What this task involves —
All lines from the opening of the data to the line containing "Frame 1, 0 h" must be returned unchanged, and only those lines.

[Stored data]
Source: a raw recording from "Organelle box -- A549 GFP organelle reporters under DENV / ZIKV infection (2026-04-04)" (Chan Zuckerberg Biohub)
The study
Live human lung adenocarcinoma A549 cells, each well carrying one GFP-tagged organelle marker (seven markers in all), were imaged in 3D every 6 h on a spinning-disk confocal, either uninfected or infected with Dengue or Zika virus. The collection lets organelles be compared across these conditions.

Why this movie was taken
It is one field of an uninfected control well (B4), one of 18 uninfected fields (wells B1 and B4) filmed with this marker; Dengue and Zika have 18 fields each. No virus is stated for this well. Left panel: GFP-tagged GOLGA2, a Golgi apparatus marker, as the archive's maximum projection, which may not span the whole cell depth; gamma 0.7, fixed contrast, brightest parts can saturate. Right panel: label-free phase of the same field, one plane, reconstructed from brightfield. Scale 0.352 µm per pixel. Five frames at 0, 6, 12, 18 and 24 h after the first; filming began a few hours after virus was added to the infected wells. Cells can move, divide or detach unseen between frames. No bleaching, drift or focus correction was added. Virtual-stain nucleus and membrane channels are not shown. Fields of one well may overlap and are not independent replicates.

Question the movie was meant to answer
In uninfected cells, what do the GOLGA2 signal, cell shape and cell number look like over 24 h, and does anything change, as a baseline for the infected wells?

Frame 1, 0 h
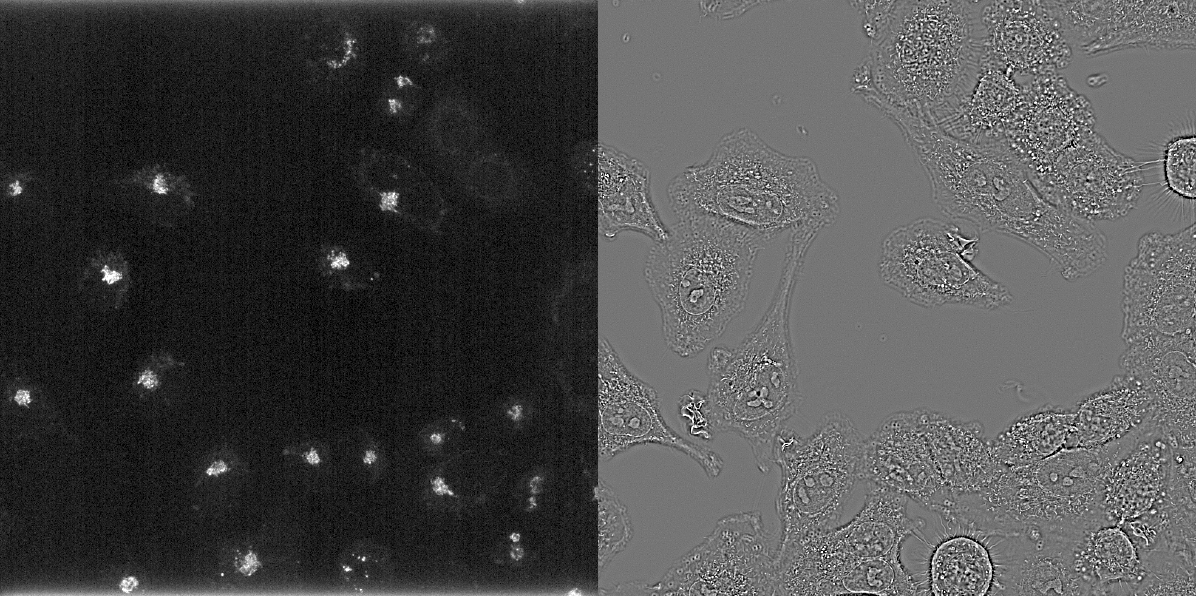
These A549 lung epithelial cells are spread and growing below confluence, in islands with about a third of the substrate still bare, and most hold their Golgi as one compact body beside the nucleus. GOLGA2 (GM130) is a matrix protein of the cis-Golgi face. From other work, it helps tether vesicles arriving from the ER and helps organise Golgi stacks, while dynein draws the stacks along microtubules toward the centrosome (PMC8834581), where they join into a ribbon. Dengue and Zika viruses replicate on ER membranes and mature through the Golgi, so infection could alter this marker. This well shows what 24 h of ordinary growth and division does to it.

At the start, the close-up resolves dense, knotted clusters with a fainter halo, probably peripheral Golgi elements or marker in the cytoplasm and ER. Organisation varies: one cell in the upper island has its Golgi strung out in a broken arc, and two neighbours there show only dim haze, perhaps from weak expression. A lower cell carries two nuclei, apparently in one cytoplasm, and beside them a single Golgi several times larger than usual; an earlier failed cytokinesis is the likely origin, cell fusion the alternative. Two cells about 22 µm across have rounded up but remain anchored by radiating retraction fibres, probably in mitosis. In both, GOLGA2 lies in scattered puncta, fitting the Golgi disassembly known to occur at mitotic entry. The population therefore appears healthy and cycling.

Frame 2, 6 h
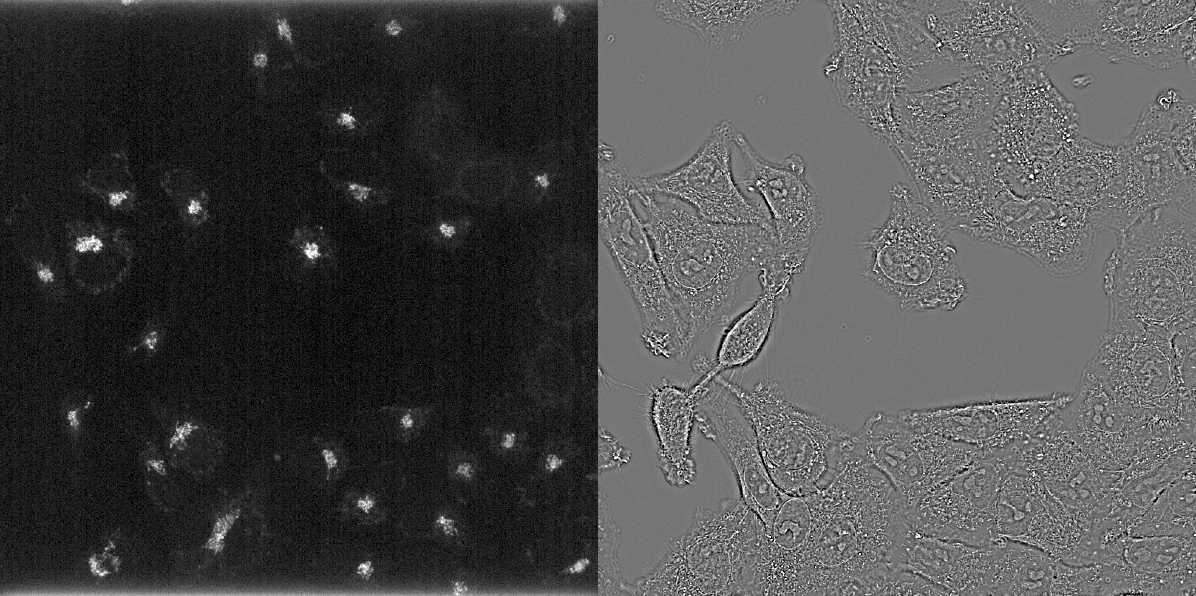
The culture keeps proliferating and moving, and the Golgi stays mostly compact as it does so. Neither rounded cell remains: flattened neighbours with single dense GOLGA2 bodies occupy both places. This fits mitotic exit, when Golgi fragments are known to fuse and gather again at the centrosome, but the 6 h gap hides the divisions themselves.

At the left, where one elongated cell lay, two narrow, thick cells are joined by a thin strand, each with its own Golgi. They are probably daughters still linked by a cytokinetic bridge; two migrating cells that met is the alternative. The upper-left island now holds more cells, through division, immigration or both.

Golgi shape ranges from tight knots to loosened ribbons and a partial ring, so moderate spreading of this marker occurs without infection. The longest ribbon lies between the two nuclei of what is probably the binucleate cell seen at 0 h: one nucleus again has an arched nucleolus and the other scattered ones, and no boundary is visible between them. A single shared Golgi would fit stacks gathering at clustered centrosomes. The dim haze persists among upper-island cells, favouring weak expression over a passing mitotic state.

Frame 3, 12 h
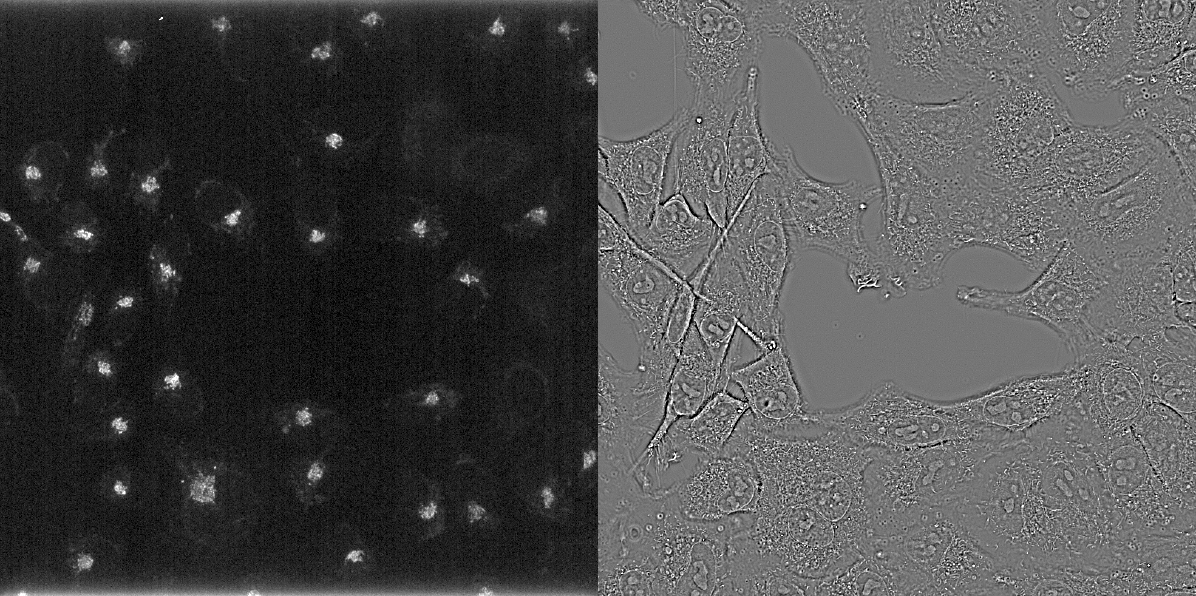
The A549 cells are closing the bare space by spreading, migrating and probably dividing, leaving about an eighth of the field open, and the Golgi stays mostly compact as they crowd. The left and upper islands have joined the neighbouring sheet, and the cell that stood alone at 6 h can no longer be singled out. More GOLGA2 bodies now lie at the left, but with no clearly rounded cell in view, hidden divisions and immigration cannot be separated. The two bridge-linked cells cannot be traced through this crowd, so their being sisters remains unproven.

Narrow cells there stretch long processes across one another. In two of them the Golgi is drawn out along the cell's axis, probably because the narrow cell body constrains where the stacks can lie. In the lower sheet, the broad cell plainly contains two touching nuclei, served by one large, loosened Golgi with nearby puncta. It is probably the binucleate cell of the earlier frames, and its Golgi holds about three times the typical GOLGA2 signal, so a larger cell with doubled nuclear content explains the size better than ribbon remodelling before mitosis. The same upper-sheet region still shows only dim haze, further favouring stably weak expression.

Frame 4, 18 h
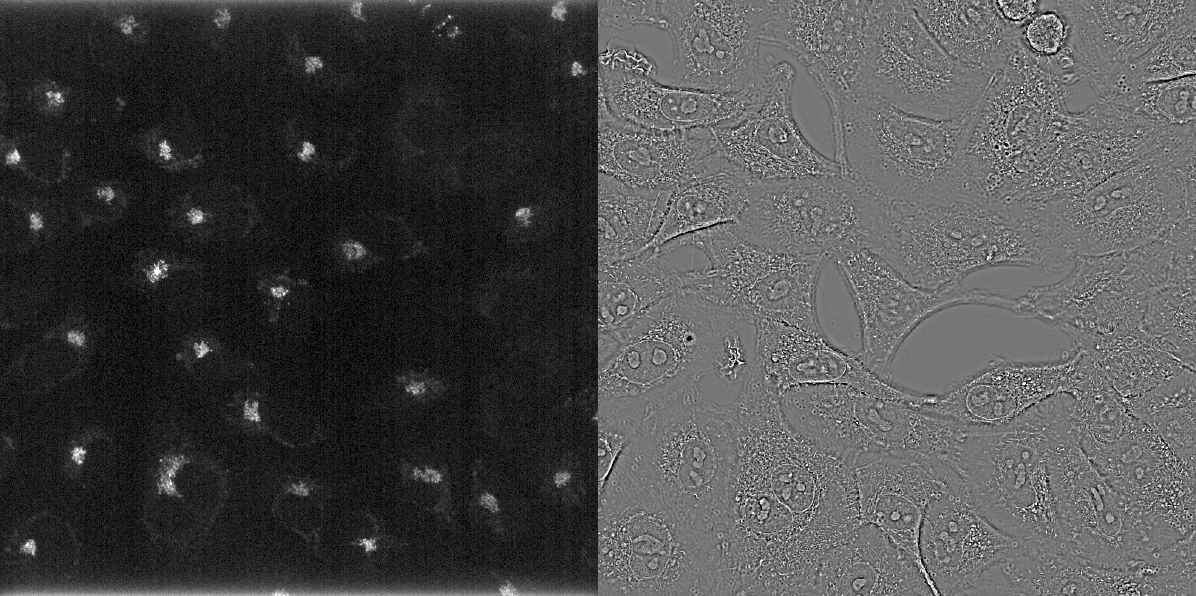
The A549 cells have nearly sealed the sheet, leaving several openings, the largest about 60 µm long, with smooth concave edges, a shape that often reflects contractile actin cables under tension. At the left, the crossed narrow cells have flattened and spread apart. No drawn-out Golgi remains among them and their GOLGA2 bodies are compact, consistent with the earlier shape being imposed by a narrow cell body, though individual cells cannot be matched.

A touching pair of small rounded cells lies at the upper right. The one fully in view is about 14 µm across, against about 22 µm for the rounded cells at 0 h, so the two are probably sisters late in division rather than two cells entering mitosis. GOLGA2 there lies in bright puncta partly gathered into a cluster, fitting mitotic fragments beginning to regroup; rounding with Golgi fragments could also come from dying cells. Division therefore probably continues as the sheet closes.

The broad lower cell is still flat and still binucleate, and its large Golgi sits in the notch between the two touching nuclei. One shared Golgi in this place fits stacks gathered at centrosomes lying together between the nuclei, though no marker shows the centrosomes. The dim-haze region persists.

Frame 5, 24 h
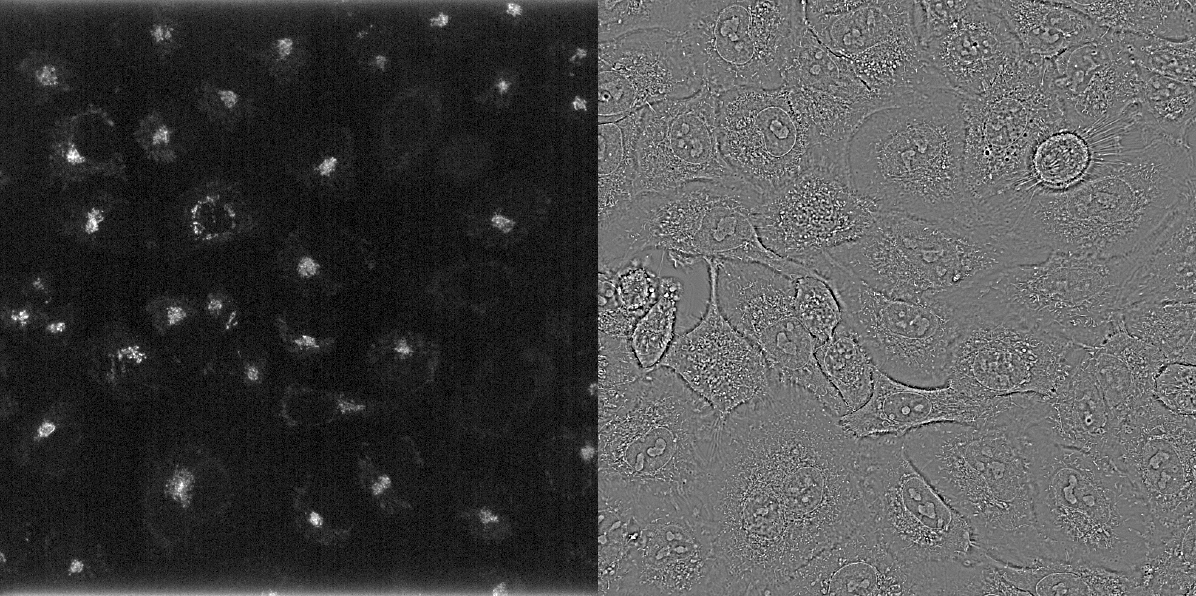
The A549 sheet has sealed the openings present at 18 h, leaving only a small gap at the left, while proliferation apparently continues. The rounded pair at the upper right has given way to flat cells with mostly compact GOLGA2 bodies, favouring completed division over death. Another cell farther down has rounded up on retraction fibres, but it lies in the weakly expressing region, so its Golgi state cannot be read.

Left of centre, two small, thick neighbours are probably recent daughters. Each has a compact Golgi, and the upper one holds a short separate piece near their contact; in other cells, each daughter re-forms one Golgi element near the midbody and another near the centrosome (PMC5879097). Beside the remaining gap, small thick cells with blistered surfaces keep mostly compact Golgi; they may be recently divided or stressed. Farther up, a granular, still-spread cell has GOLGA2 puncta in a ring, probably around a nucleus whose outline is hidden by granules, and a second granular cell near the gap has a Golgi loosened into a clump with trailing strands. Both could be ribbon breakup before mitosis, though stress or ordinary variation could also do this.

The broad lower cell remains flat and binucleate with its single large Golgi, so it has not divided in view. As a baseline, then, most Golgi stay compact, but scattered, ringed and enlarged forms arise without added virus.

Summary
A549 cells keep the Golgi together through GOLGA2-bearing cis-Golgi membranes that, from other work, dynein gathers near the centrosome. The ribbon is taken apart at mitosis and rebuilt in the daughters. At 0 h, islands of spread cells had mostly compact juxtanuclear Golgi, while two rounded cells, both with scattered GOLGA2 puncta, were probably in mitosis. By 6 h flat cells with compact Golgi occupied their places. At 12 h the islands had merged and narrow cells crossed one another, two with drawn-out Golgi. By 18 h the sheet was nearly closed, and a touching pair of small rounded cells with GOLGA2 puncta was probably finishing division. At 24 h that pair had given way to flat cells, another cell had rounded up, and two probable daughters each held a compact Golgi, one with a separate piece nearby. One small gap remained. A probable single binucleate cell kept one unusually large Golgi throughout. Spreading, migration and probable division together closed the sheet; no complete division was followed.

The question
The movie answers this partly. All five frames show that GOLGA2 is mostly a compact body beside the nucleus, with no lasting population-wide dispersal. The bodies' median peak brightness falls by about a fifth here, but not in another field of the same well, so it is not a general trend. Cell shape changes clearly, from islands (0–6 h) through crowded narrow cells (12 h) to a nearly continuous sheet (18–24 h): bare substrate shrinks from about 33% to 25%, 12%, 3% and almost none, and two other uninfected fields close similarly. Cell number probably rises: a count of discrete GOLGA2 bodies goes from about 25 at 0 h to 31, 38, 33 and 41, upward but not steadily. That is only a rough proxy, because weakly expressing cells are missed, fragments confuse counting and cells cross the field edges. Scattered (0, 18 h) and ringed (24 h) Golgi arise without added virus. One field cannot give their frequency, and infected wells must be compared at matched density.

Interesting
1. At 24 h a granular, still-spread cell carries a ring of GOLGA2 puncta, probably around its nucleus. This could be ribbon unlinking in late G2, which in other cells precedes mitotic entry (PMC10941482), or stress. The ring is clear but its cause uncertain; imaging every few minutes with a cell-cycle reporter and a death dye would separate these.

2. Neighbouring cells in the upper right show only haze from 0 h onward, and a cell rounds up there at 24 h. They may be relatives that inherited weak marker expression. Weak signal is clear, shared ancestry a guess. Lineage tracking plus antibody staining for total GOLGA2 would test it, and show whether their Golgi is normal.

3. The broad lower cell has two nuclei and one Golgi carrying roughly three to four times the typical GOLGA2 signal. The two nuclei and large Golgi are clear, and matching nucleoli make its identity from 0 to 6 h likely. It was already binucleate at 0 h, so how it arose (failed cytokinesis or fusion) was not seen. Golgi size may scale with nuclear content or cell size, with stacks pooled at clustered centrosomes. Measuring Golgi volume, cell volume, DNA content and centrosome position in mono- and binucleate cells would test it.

Completed task —
Source: a raw recording from "Organelle box -- A549 GFP organelle reporters under DENV / ZIKV infection (2026-04-04)" (Chan Zuckerberg Biohub)
The study
Live human lung adenocarcinoma A549 cells, each well carrying one GFP-tagged organelle marker (seven markers in all), were imaged in 3D every 6 h on a spinning-disk confocal, either uninfected or infected with Dengue or Zika virus. The collection lets organelles be compared across these conditions.

Why this movie was taken
It is one field of an uninfected control well (B4), one of 18 uninfected fields (wells B1 and B4) filmed with this marker; Dengue and Zika have 18 fields each. No virus is stated for this well. Left panel: GFP-tagged GOLGA2, a Golgi apparatus marker, as the archive's maximum projection, which may not span the whole cell depth; gamma 0.7, fixed contrast, brightest parts can saturate. Right panel: label-free phase of the same field, one plane, reconstructed from brightfield. Scale 0.352 µm per pixel. Five frames at 0, 6, 12, 18 and 24 h after the first; filming began a few hours after virus was added to the infected wells. Cells can move, divide or detach unseen between frames. No bleaching, drift or focus correction was added. Virtual-stain nucleus and membrane channels are not shown. Fields of one well may overlap and are not independent replicates.

Question the movie was meant to answer
In uninfected cells, what do the GOLGA2 signal, cell shape and cell number look like over 24 h, and does anything change, as a baseline for the infected wells?

Frame 1, 0 h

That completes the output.